▸ **WHAT YOU WILL DO**:
Would you copy out each line of the records below that includes the word "neural"?

▸ **INFORMATION GIVEN**:
»»

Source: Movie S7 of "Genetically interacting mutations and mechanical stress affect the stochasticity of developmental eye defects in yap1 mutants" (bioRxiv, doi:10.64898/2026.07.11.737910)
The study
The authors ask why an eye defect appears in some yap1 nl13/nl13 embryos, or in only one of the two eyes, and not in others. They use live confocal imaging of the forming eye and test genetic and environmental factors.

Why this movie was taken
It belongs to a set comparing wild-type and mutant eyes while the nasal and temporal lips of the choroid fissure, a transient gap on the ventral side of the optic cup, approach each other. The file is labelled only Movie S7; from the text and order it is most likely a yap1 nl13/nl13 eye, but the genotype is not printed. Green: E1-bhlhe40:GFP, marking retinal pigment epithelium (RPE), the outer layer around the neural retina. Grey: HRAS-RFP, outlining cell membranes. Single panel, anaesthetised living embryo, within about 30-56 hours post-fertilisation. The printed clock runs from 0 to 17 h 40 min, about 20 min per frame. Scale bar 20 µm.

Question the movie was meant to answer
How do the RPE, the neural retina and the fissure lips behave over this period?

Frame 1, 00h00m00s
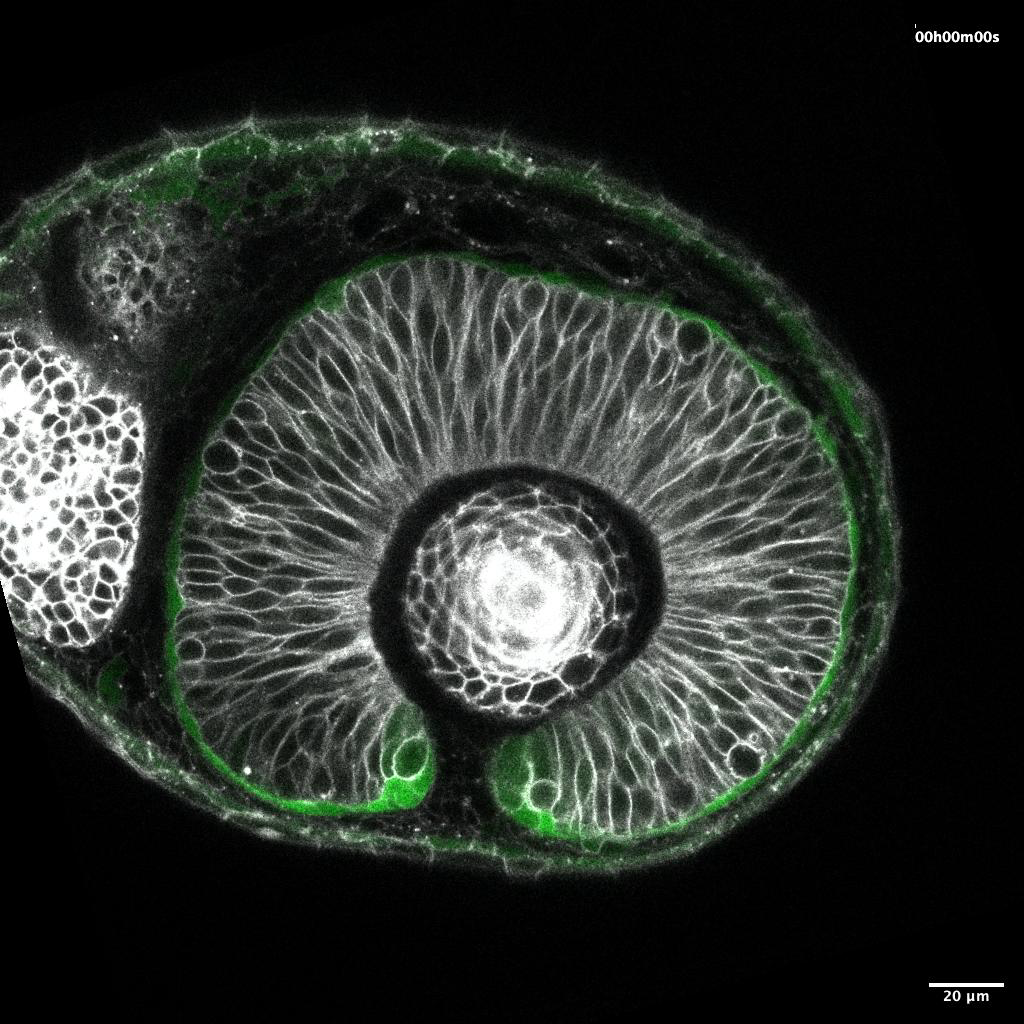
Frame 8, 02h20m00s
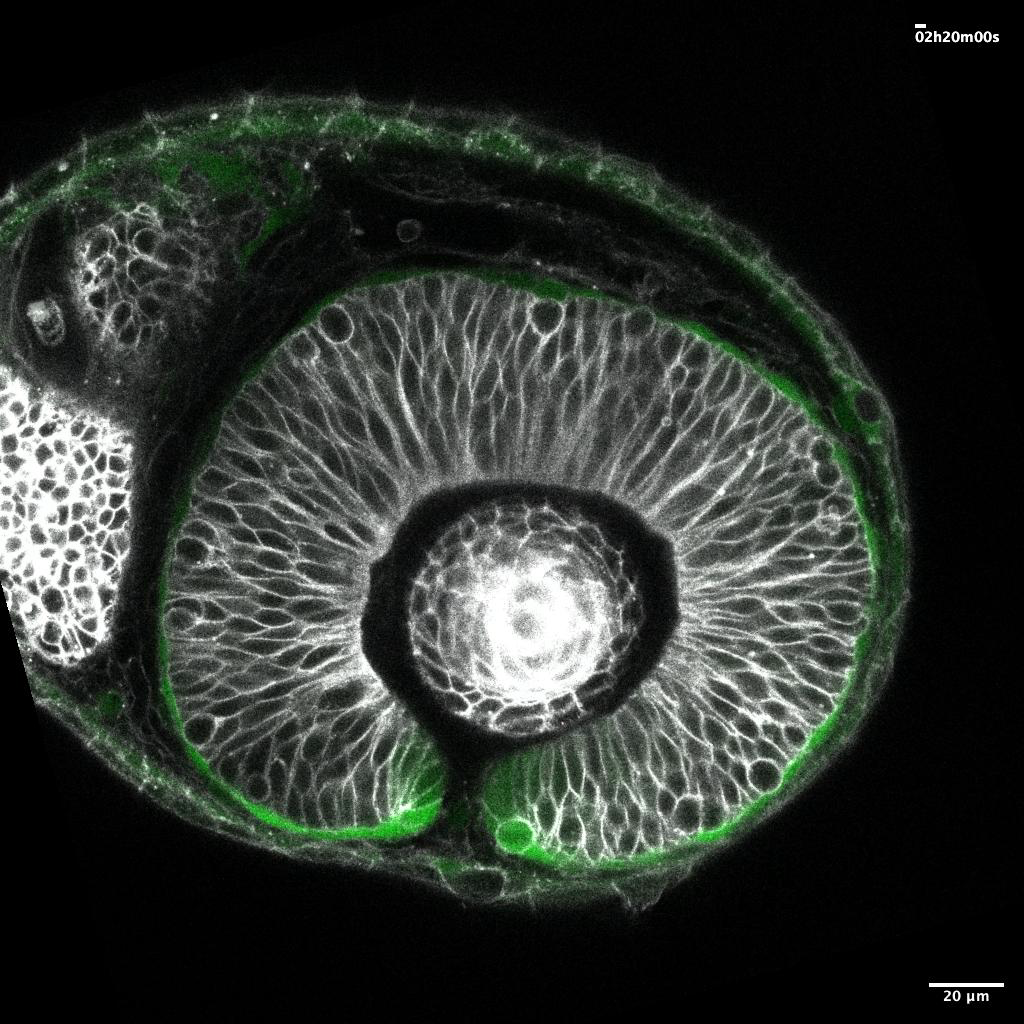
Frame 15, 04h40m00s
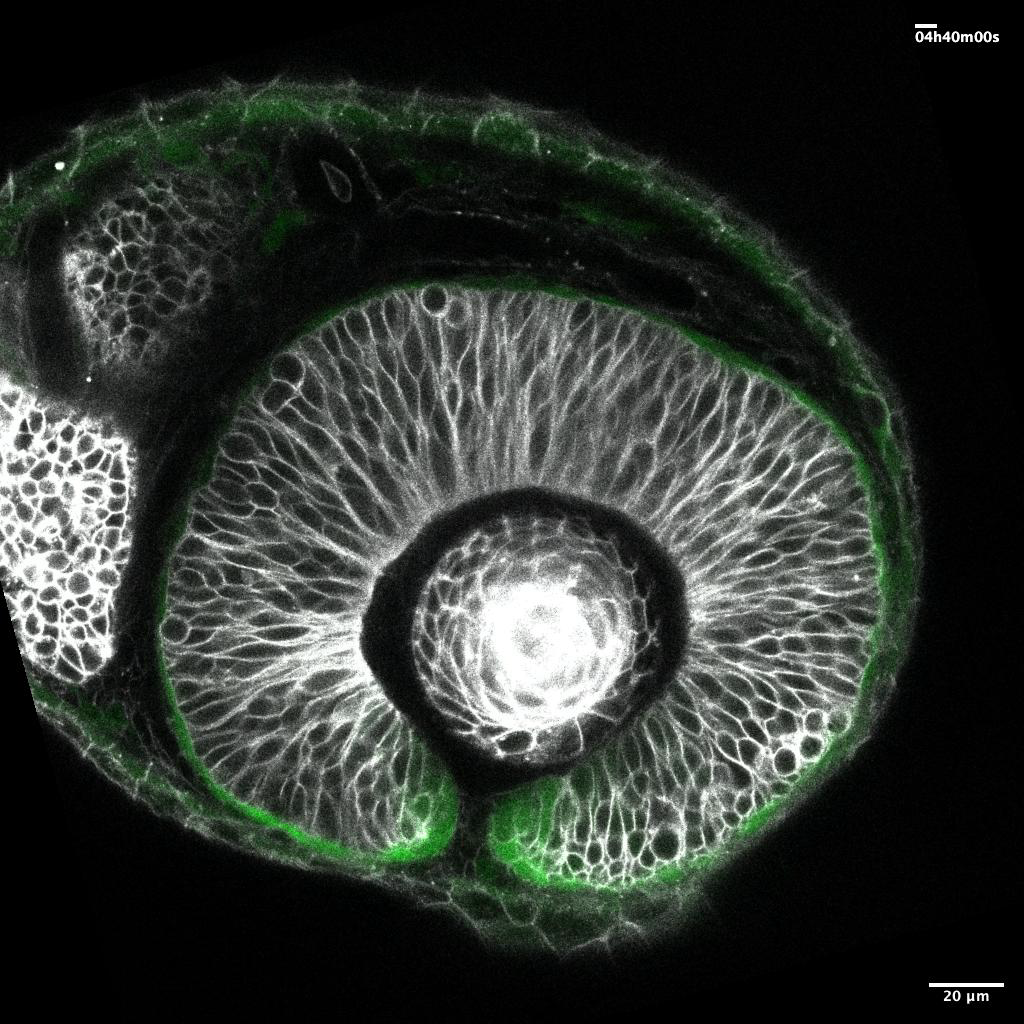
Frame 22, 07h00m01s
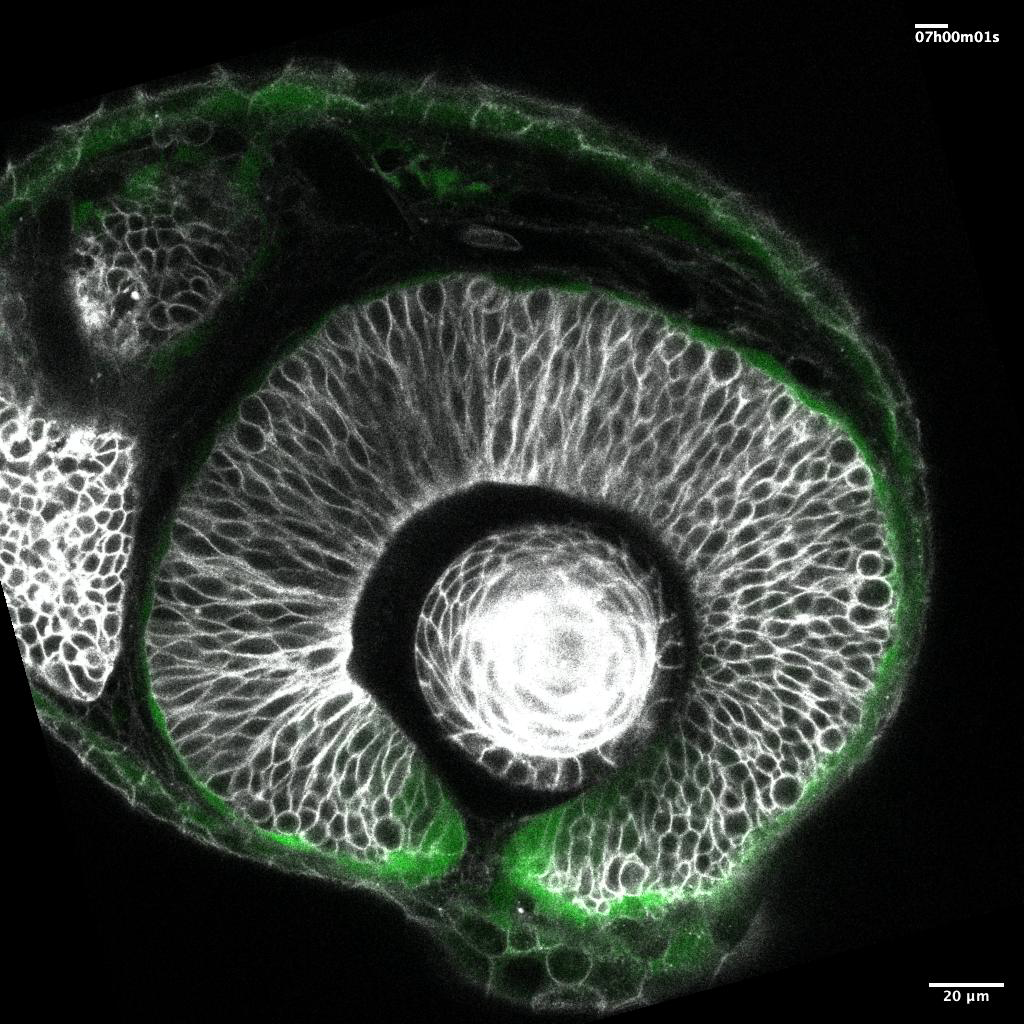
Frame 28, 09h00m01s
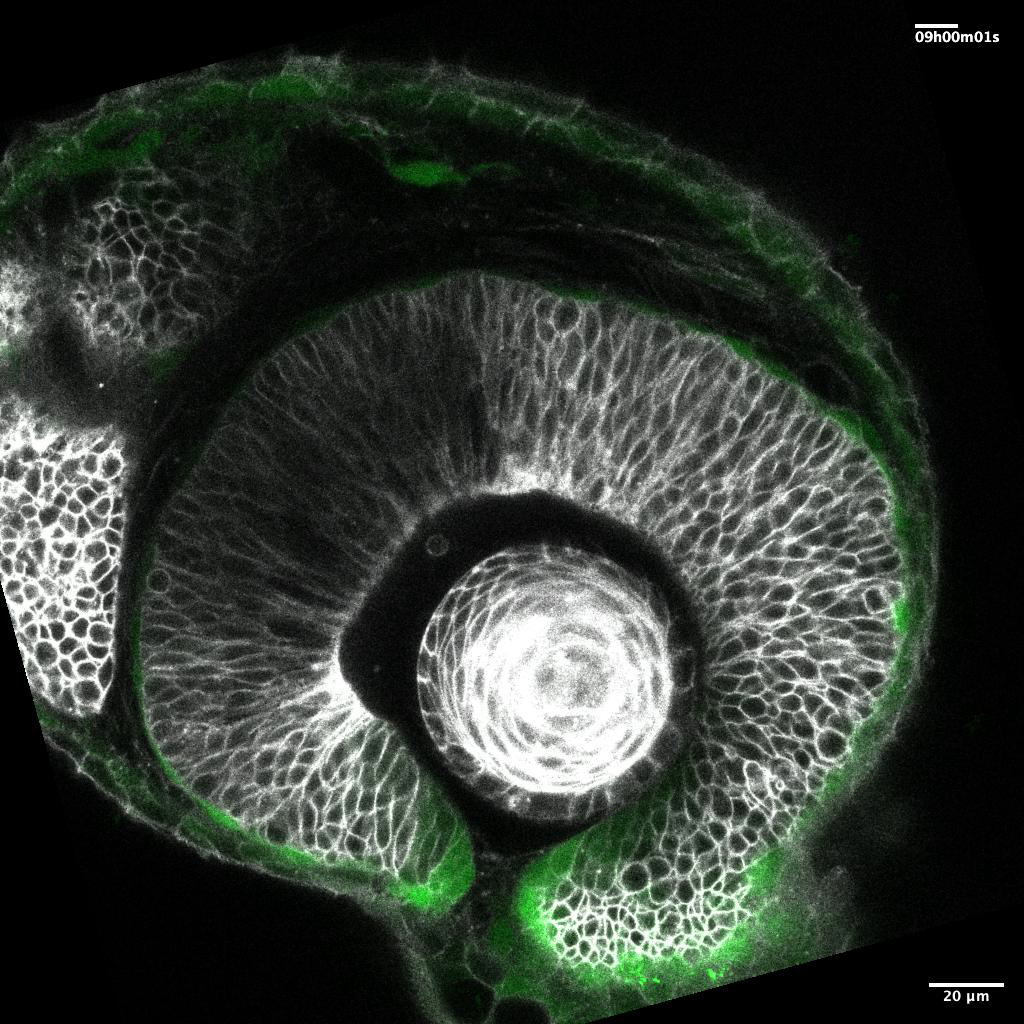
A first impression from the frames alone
Surface-cell swelling precedes the lip bulge and the ragged RPE. Large membrane-outlined surface cells are already present by about 2-4 h (frames 7-13), while the RPE above them is still an even thin band. The lip bulges clearly only by about 7 h, and the RPE turns clumpy at 7 h and later. The notes ask whether weak RPE releases the retina or an expanding lip tears the RPE. This order adds a third option: the overlying epidermis or mesenchyme changes first, by fluid uptake, lost adhesion or local stress, and removes an outer restraint. The order is seen; the causal chain is inference. A lip pushing from outside this section could also deform the surface first.

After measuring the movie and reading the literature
Covering tissue thickens before the eye bulges
In 2 of 2 filmed zebrafish eyes that rupture at the bottom (yap1 mutants, by matching to the paper's figure), the tissue covering one lip of the closing gap thickens 1.7 and 4.7 hours before the pigment layer beneath it moves outward in the filmed slice, and this does not happen in the 1 wild-type eye; what causes it, and whether it helps the eye to rupture, is untested.

The main gap first: no z-stacks or non-rupturing mutant eyes were available, so neither the order in other planes nor any causal role for the skin could be tested.

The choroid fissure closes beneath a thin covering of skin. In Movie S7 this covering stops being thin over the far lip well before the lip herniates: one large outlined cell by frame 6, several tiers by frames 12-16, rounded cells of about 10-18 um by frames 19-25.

««

▸ **SOLVED EXERCISE**:
It belongs to a set comparing wild-type and mutant eyes while the nasal and temporal lips of the choroid fissure, a transient gap on the ventral side of the optic cup, approach each other. The file is labelled only Movie S7; from the text and order it is most likely a yap1 nl13/nl13 eye, but the genotype is not printed. Green: E1-bhlhe40:GFP, marking retinal pigment epithelium (RPE), the outer layer around the neural retina. Grey: HRAS-RFP, outlining cell membranes. Single panel, anaesthetised living embryo, within about 30-56 hours post-fertilisation. The printed clock runs from 0 to 17 h 40 min, about 20 min per frame. Scale bar 20 µm.
How do the RPE, the neural retina and the fissure lips behave over this period?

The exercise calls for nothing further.